*DATASET*:
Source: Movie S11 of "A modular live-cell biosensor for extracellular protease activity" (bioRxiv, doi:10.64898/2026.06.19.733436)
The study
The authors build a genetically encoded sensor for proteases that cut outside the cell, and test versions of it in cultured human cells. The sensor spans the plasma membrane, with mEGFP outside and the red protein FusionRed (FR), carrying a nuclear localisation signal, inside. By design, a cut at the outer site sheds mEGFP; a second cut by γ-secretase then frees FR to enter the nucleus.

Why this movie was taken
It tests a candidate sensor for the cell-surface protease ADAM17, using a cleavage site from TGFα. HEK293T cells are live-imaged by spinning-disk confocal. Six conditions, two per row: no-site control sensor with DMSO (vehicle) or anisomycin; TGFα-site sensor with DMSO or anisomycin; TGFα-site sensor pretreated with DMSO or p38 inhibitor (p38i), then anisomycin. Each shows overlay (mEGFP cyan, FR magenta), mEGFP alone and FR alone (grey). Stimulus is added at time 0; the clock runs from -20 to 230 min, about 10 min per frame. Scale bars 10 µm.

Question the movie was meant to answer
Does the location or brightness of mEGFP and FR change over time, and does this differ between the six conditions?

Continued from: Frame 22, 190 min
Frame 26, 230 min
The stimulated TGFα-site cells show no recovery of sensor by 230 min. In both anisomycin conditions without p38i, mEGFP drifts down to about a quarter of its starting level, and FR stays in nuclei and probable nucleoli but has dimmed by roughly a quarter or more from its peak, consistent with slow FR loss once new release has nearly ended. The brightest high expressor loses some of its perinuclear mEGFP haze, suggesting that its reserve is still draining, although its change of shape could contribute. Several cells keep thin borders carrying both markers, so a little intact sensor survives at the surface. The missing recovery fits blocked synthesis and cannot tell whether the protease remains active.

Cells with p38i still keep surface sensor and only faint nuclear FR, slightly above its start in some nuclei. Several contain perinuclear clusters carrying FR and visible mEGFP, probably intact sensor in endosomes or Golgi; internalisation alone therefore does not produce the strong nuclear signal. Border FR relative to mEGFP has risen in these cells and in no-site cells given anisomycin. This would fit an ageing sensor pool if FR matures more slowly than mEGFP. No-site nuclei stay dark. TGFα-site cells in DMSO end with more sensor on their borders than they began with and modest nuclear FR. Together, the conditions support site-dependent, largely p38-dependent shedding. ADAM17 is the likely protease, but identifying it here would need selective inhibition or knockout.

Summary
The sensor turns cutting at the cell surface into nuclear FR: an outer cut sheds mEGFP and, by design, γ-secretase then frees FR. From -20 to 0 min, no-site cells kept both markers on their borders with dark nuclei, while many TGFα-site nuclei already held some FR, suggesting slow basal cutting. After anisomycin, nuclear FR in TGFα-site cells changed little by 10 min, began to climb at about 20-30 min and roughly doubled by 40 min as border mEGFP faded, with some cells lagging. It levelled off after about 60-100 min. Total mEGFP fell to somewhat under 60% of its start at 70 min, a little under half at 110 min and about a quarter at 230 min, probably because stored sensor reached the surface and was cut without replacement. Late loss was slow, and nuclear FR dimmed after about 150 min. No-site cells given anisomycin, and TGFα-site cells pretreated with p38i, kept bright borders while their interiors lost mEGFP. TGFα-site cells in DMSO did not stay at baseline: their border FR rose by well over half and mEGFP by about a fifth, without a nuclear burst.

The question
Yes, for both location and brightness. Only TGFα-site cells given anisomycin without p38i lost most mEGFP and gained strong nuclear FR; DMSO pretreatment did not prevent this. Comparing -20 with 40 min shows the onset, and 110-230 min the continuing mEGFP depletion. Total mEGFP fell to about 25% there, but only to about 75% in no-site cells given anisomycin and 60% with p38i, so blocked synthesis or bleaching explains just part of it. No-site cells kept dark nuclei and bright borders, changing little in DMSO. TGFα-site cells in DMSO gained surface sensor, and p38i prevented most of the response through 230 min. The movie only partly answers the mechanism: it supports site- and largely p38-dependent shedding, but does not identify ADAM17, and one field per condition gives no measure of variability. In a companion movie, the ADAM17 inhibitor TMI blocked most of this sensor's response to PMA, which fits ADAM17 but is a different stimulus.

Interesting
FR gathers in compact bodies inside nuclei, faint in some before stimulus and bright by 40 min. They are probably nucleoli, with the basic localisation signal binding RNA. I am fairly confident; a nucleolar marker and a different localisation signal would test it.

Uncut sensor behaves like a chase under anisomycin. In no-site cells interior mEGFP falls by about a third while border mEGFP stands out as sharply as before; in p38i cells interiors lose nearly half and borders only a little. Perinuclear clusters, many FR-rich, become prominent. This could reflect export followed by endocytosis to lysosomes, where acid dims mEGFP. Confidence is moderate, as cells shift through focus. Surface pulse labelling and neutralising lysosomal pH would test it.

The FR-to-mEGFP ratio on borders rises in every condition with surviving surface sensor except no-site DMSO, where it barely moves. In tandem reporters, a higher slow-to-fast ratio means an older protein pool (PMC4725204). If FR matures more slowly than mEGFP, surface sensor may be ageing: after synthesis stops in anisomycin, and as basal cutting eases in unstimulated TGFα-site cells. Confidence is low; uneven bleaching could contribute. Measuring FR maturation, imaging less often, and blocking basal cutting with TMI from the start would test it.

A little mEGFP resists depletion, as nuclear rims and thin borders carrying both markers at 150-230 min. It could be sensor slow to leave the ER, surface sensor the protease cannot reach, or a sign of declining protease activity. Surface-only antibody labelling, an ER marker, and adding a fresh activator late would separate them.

*ABOUT THIS EXERCISE*: Copy all lines from the material that hold "time".

*EXERCISE RESPONSE*:
It tests a candidate sensor for the cell-surface protease ADAM17, using a cleavage site from TGFα. HEK293T cells are live-imaged by spinning-disk confocal. Six conditions, two per row: no-site control sensor with DMSO (vehicle) or anisomycin; TGFα-site sensor with DMSO or anisomycin; TGFα-site sensor pretreated with DMSO or p38 inhibitor (p38i), then anisomycin. Each shows overlay (mEGFP cyan, FR magenta), mEGFP alone and FR alone (grey). Stimulus is added at time 0; the clock runs from -20 to 230 min, about 10 min per frame. Scale bars 10 µm.
Does the location or brightness of mEGFP and FR change over time, and does this differ between the six conditions?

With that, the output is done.